Что Шагал очень талантлив, – эта сторона видна сразу; но зачем он делает все эти странности? Отчего этот чудесно-написанный еврейский старец – зеленый? А у другого – красные и зеленые руки? У третьего на голове стоит совершенно такой же маленький еврейчик, лишь повернувшийся в другую сторону? У лошади виден в брюхе нерожденный жеребенок, а под копытами торчат две людских фигуры? У старухи отскочила голова и мчится ввысь, а безголовое тело стремительно спускается с высоты к корове, стоящей на крыше дома? А у девушки с букетом – к губам приник юноша, перекинутый в воздухе, через ее голову, словно кошка, подброшенная вверх? У вола – мужской сюртук и человеческие руки, и он сидит, раздумчиво облокотившись, меж двух свисающих с его плеч голых ног, принадлежащих, вероятно, той, в платке, бабьей голове, что, затылком вниз, плюет ему в рот? У человека, смотрящего сквозь окно на Париж, голова Януса – с лицом вперед и лицом назад, – и кошка, с девичьим обликом, глядит с подоконника на двух людей, лежащих, затылками друг к другу, возле Эйфелевой башни и ростом равных покосившимся многоэтажным домам окрест?

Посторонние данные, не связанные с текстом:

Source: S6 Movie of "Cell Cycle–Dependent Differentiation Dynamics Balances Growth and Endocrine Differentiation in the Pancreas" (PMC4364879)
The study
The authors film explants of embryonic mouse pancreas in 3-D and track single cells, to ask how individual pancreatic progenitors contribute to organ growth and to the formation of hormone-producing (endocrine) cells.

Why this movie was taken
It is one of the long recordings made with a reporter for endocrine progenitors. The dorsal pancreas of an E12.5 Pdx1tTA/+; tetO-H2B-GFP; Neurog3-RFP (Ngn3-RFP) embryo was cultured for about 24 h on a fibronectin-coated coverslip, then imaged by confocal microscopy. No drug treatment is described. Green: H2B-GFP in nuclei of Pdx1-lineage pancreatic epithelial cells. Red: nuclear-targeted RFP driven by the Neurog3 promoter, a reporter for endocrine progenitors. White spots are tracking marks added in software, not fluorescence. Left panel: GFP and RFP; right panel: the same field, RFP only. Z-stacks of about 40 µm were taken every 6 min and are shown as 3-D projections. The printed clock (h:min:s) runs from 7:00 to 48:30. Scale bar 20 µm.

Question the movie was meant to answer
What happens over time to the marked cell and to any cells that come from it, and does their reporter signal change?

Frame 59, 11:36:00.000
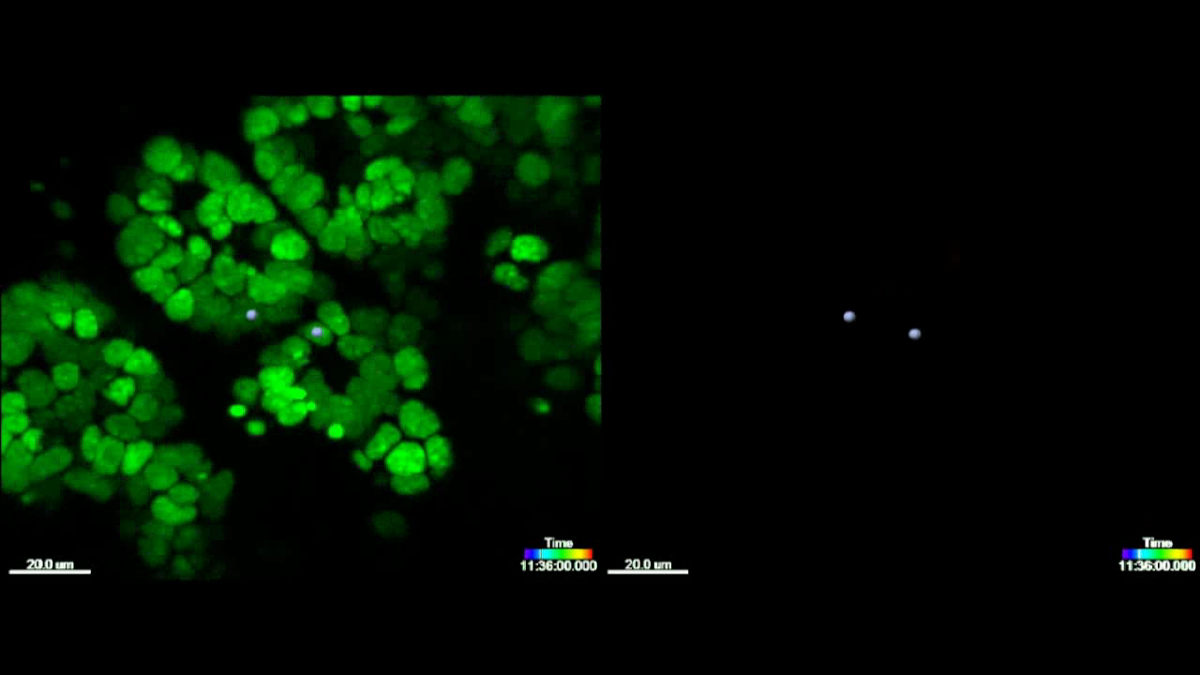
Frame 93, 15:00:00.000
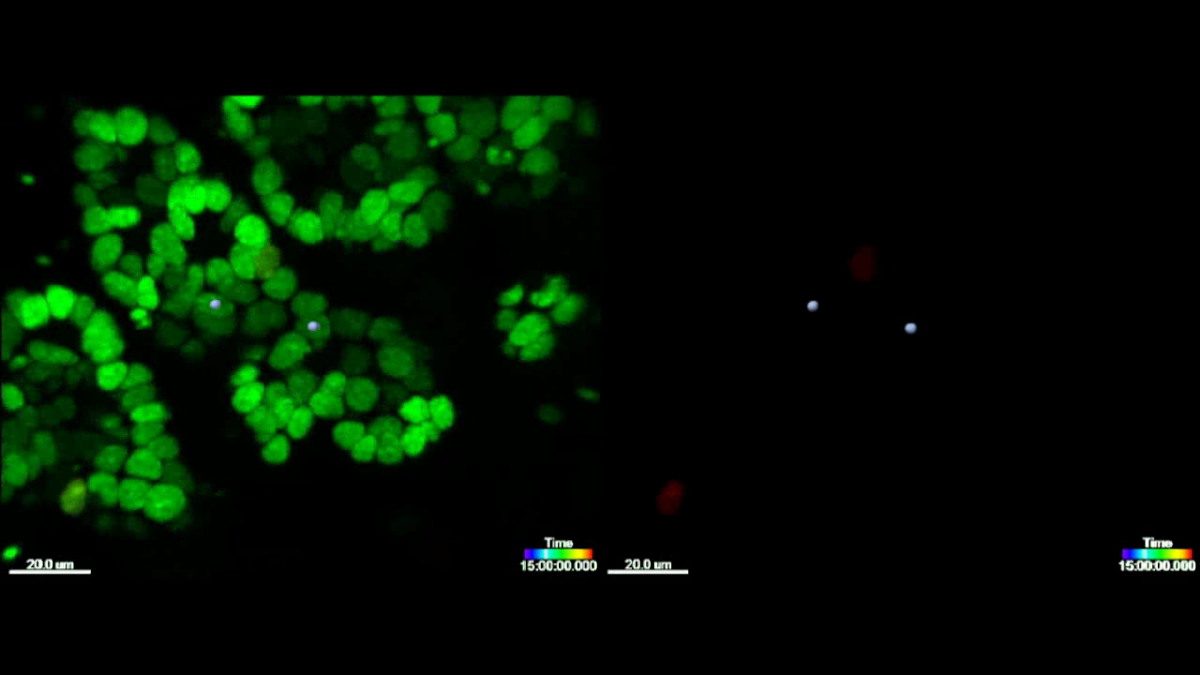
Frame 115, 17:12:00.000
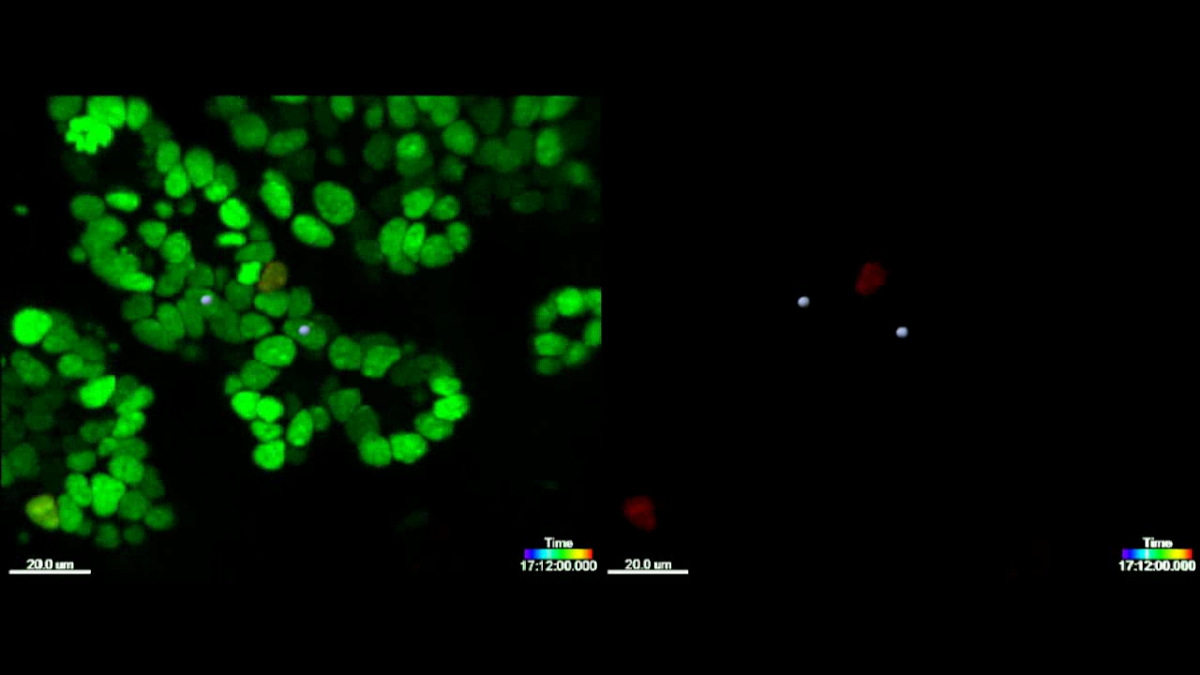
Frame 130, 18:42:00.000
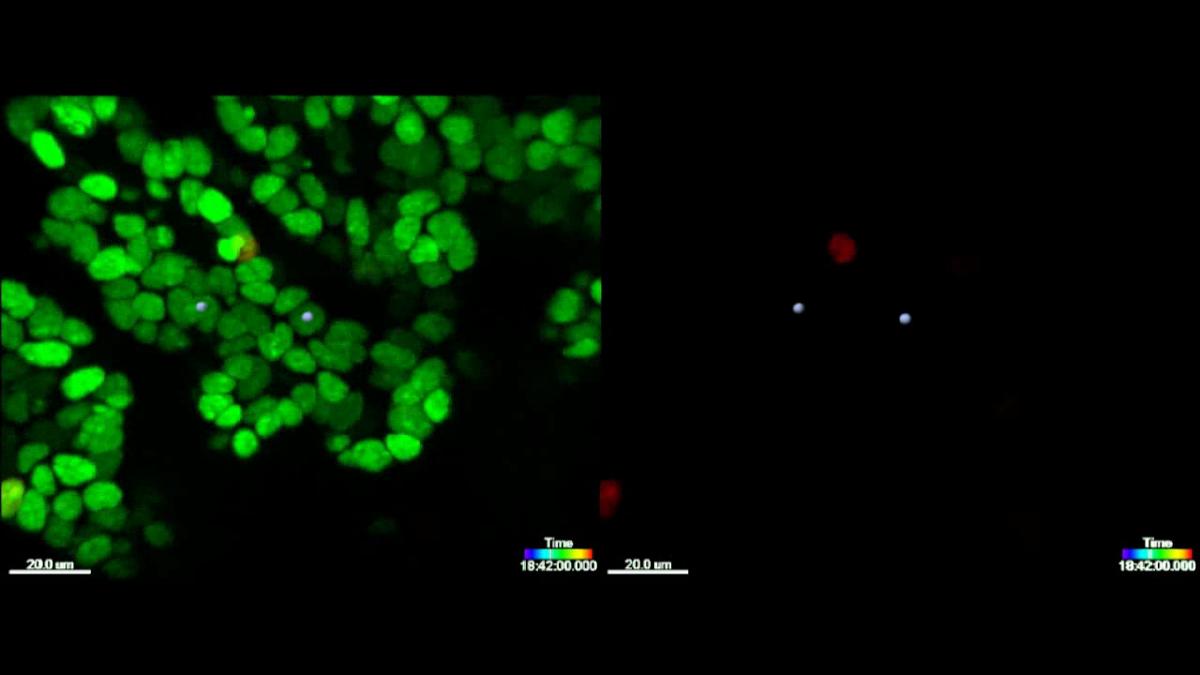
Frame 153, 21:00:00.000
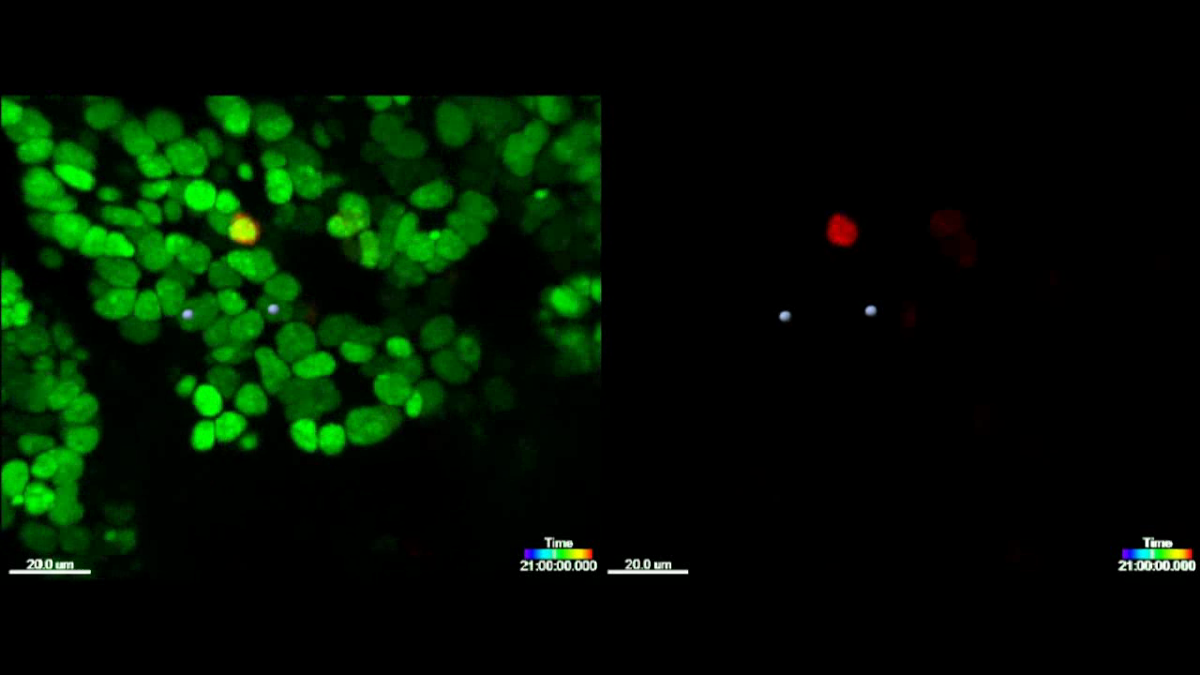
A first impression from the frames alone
One division gives an endocrine-committed cell that is not seen to divide and a reporter-negative sister that divides again. Seen: after the 9:18-9:30 division, one sister turns Neurog3-RFP-positive and stays positive and undivided to 48:30. The other stays negative and divides at 42:06-42:12. Established: Neurog3 usually accompanies cell-cycle exit. Inference: the clone produced one differentiating and one proliferating branch. This could balance progenitor maintenance against endocrine output, but one clone cannot show that it is a programme rather than chance. The second division rests on tracking of very dim nuclei.

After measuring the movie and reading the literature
One sister becomes endocrine, the other keeps dividing
In one filmed family of pancreatic cells, one daughter switches on an endocrine reporter and is not seen to divide while its unmarked sister divides about 33 hours later, which is what the authors made and published this movie to show.

What cannot be settled here comes first. Cell-cycle exit, hormone fate and mechanism are untested, raw z-stacks are unavailable, and the second division is dim. One clone cannot separate programme from chance.

Within those limits, the observation holds in 1 of 1 marked clone. The progenitor enters an evident mitosis at frames 26-28 and carries two marks by frame 32. The sisters then differ. One leaves RFP background for good at frame 166, about 12.8 h after birth, peaks near frame 273 and declines without vanishing by 48:30. A red nucleus lies under its mark in all 237 frames from 200 to 436; the odd large shapes are contact with a faint neighbour rather than a split. The other sister stays at background apart from three short excursions. The red object is then centred 14-26 px off the mark, and looks like a neighbouring nucleus, though overlap at frames 328-330 leaves slight doubt. At frame 369 its mark becomes two, and neither shows sustained red. I could not resolve a metaphase, and nuclear GFP is about half the field median, but an oval nucleus gives way to two small bodies.

The measure works elsewhere: both sisters turn positive in S7, and in S8 a positive cell yields two positive cells. S8 and Fig 6 also show that the reporter does not absolutely bar division; the paper counts three cases, on average 1.7 h after onset.

The reading is the authors' own. Fig 3C prints this clone with its tree; Fig 3D-G shows it fixed, one cell RFP+ and two called SOX9+, although their SOX9 looks weak to my eye. The paper reports 27 mixed pairs, 14 with a dividing negative sister, and plots lag and doubling times that include values like 12.8 h and 32.7 h.

The first reader asked whether mixed pairs exceed chance. They do not. From the supplement's in vivo counts of 146, 34 and 21, I recalculate 132, 62 and 7 under independence: mixed pairs are fewer, matched pairs more frequent (p about 2e-10). The authors infer stochastic induction of one daughter after division, and priming before division for matched endocrine pairs. They also model reporter misclassification.

A swapped track at the second division remains the main rival, at about 6%. The finding is real but already published as this movie's content, so interest is low.

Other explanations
1) Track swap at the second division, about 6%: for, dim crowded nuclei and no plate; against, the dim nucleus is followable and the authors matched the tracked cells to the endpoint stain.
2) Negative sister is in fact a silent or weak reporter cell, about 2%: for, 11.6% of EYFP+ cells never become RFP+, RFP lags EYFP by 4.7 h, the authors themselves model 11.6% misclassification of symmetric as asymmetric (S10 Fig), and three brief rises; against, negative for about 26 h after its sister's onset while R/R sisters differ by 0.8 h, and it divided, with progeny called SOX9+.
3) RFP asymmetry is a neighbour or display artefact, under 1%: the red nucleus stays under the mark in 237 of 237 frames.
Separate from the pair's identity: the RFP+ cell might divide later. The paper has 3 RFP+ divisions, at 1.7 h after onset on average, so division after 26 h would be unusual but is not excluded.

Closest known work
PMC4364879 (opened; the source): same clone, same reading, plus counts, stain and model; nothing is left as new. PMC5605525 (opened at passages): same group, in vivo clones from E9.5 founders with stochastic priming; not filmed sister pairs. PMC7541446 (opened at passages): fixed clonal tracing of islet progenitors, stochastic proliferation after commitment; no filmed mixed pair. PMC6085117 (abstract only): clonal tracing of pancreas precursors.

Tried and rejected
Negative sister turning positive: three brief rises, attributed to an adjacent nucleus, with overlap not fully excluded at frames 328-330. Missed division of the positive sister: large low-solidity shapes were checked and are contact with a neighbour. Repeated frames: only around the divisions. GFP halving at division: not usable because of panel offset and display steps. Positive control: the same measure rises above 220 on both S7 sisters and above 230 on the S8 pair. Mixed pairs commoner than chance: refuted by the paper's counts. The searches returned no other filmed mixed pair in openly licensed abstracts.

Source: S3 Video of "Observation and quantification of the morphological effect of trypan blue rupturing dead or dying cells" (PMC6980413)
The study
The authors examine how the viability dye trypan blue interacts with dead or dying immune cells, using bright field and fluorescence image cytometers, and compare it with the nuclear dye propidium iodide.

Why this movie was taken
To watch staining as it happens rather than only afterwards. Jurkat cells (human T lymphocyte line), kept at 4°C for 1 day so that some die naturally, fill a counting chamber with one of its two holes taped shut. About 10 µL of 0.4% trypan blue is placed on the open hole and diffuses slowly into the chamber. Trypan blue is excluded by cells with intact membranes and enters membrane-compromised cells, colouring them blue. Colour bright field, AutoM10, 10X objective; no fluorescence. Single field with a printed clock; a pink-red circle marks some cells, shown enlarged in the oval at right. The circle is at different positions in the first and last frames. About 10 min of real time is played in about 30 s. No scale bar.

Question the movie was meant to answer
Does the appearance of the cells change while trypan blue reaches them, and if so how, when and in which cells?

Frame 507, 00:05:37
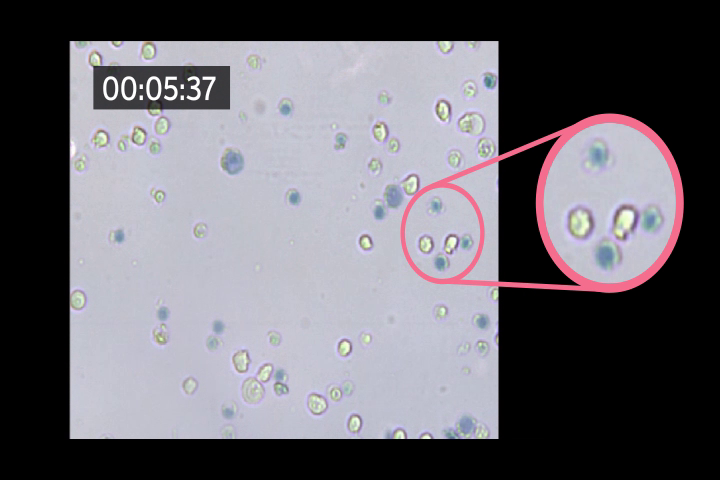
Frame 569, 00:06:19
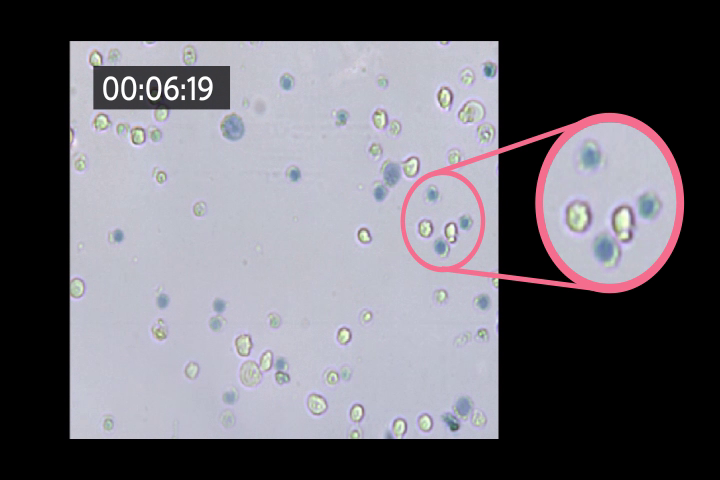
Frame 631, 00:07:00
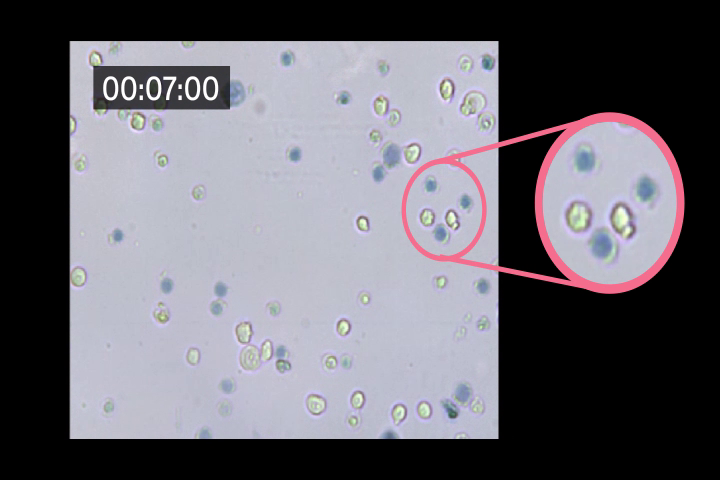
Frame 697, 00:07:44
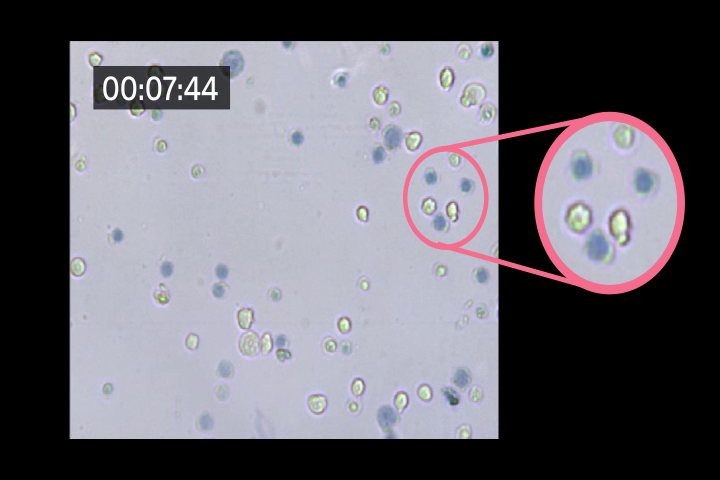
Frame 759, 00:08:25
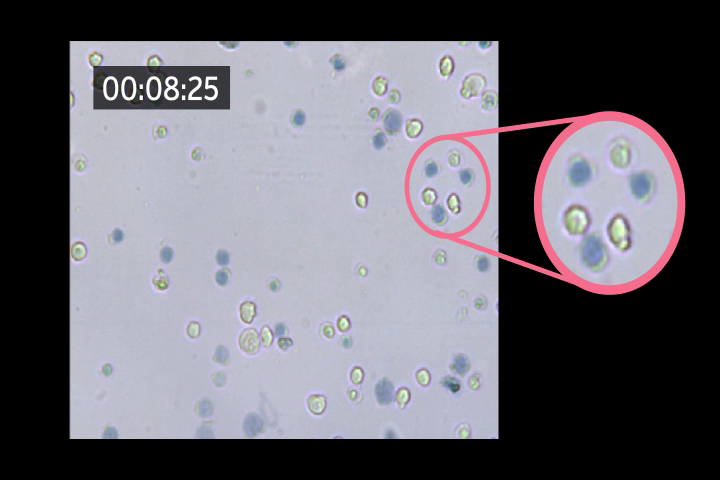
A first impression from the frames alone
Broad, pale stained bodies are concentrated upstream, where cells had probably met more dye for longer. At 09:59 most broad, pale stained bodies lie in the lower part of the field. The small stained cells farther along the drift, including the stacked pair and two isolated cells, are still compact and darker. One cell at the lower left edge enters fairly dark at about 08:25 and is clearly broader and paler by 09:44-09:59. That looks quicker than the 3-4 min taken by the circled cells. If the dye source lies on that side, which the early bluish background there suggests, one field holds a natural dose or exposure-time series. Stage of breakdown that follows position better than time would bear on whether trypan blue drives the change. Inlet position, stain history and cell age at each place are not known, so this is inference.

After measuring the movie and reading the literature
Swollen stained cells drifted in, not a dose series
Five of the six clearly broad blue-stained cells near the lower edge were already swollen when they drifted into view, and the dye is almost equally strong across the picture, so this movie does not show cells breaking down in order of dose or faster at that edge.

The proposal was that dead cells along the drift form a natural dose series: broken-down, pale bodies upstream, compact ones farther along, with faster breakdown where dye is strongest. The tests that would decide this, dye-free medium and swapped holes, were not filmed, and the one speed test possible came out against it.

The spatial contrast is partly there but fragile. At 09:59, six or seven of eleven lower stained cells are broad against one of eleven above. Yet size ranks do not differ (p 0.29-0.36) and the result depends on the size cut. Density falls clearly towards the lower edge (rho -0.83 to -0.86), but two opposite stages produce this: swollen ghosts, and small cells just beginning to stain.

The key point is history. Contents drift upwards, and five of the six lower cells broad by both outlines were broad when first seen. Only one, s, swelled substantially in view. Two broad stained bodies were in view at time zero.

Speed does not favour the lower edge. The lower-left cell named as fast grows about 4% once wholly in frame and does not pale; it was clipped by the edge before. Cell s gained 60% in two minutes, while the circled cell far along the drift gained 74%. Over 21 cells growth is unrelated to position (rho -0.32, p=0.15).

Nor is there much dose range. Background absorbance rose by 0.055-0.057 in every band. A 6-7 mOD bluer lower edge is constant, absent from the propidium iodide movie, but nearly as large at the start of the heat-killed one, so it may not be dye.

The best account is transport of cells that broke down before entering view. That they had met dye earlier near the inlet, which lies beside the imaged area, is plausible but not seen. S1, with a real gradient, agrees: diffuse fraction rises with local dye, though dose and time cannot be separated. Heat-killed cells agree only partly: three of five kept their size, two enlarged 36-37%, while the paper reports under 1 um change. The dye-free movie was not a discriminating control for size.

The paper already describes dye sweeping S1 from bottom to top and relates differing rupture times to diffusion; its opened figures plot nothing against position. What is left is a modest clustering, probably made by drift, and no test of whether trypan blue drives the change.

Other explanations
1. Small numbers or choice of size cut (about 20%): rank test p=0.29-0.36. Against: 6-7 of 11 against 1 of 11 at 220 px in the expected direction.
2. Cells already swollen or fragile whatever the dye (about 12%): a large unstained ghost is at the top in frame 1. I tried S4 as a dye-free check: the largest 15% of bodies are no commoner low (1/9 against 3/15 at f897), but the same outline misses the contrast in this movie too (2/9 against 2/16), so that absence proves nothing.
3. Focus or height (about 3%): possible for pale s, t, u. s keeps near-constant total absorption (18.7->20.5), which defocus could also give.
Separately, edge clipping accounts for the reported broadening of cell r (1 cell; about 90%).

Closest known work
Nearest opened: PMC6980413 itself. Same: dead cells stain, swell and turn diffuse, and differing times are put down to TB diffusion. Differs: no spatial or dye measurement. What is left as new is only a per-cell check of S3 (mostly negative) and a count against local dye in S1.
PMC8769294 (opened at passages): trypan blue per Jurkat cell by absorbance; says staining is dynamic, dead cells may take in more dye with time, and volume may change; no gradient or time-lapse in the passages read.
PMC3167804 (abstract only): dye entry through toxin pores; different question. The authors' earlier paper (their ref 13) was searched for and not found in the open collection.

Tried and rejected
Automatic detection with forward linking missed several lower bodies (n=20, area against y rho -0.10), so it was replaced by hand-seeded back-tracking; that first result also went against the gradient. Onset alignment dropped: onset off screen, or contaminated by neighbours and the drawn circle. Growth values of m, o, v unreliable. First growth script failed on missing even frames. First S1 count took the drawn lines as cells; redone with them masked. S6 areas: one cell split and one merged late and were not used. Whole-body outline of S4, S6 and S3 does not separate broad stained bodies from halos, so is no control.

Что это – болезнь или озорство, то особенное эстетическое озорство молодости, художественное «рапенство», которым начинали свой творческий путь так много больших художников?
Может быть все, что сейчас требуется по отношению к Шагалу, – это только простить ему нынешние дерзости ради его большого будущего? Или есть еще какая-то третья точка зрения, с которой открывается иной «вид на Шагала», где его теперешнее творчество – уже не сумасшествие и не пускание пыли в глаза, а художественно оправдано и психологически убедительно в своих житейских несообразностях, и где вопросы людей неискушенных: – «Зачем он это делает?» – мы, зрители, «пришедшие к Шагалу», будем встречать с таким же большим изумлением, с каким глядит сам Шагал на посетителей выставки, сыплющих у его картин своими: «для чего» и «к чему»?
Да, именно так!
3
Сближение с Шагалом трудно тем, что необходимо одолеть его противоречия, уметь синтезировать их, найти за стремящимися в разные стороны элементами его искусства единый стержень и общенаправляющую силу, верховную для всего множества пестрых частей.
Шагал – бытовик, но и Шагал – визионер; Шагал – рассказчик, но и Шагал – философ; русский еврей – хасид, но и выученик французского модернизма; но и, наконец, вообще некий космополитический фантаст, несущийся, как колдун на помеле, над земным шаром и в стремительном полете увлекающий вослед себе множество разных частиц множества разных жизней, роем оседающих на его полотна, когда наступают часы раздумий и творчества, и пластически претворяется в образы и краски текучая и вихреная стихия шагаловских видений.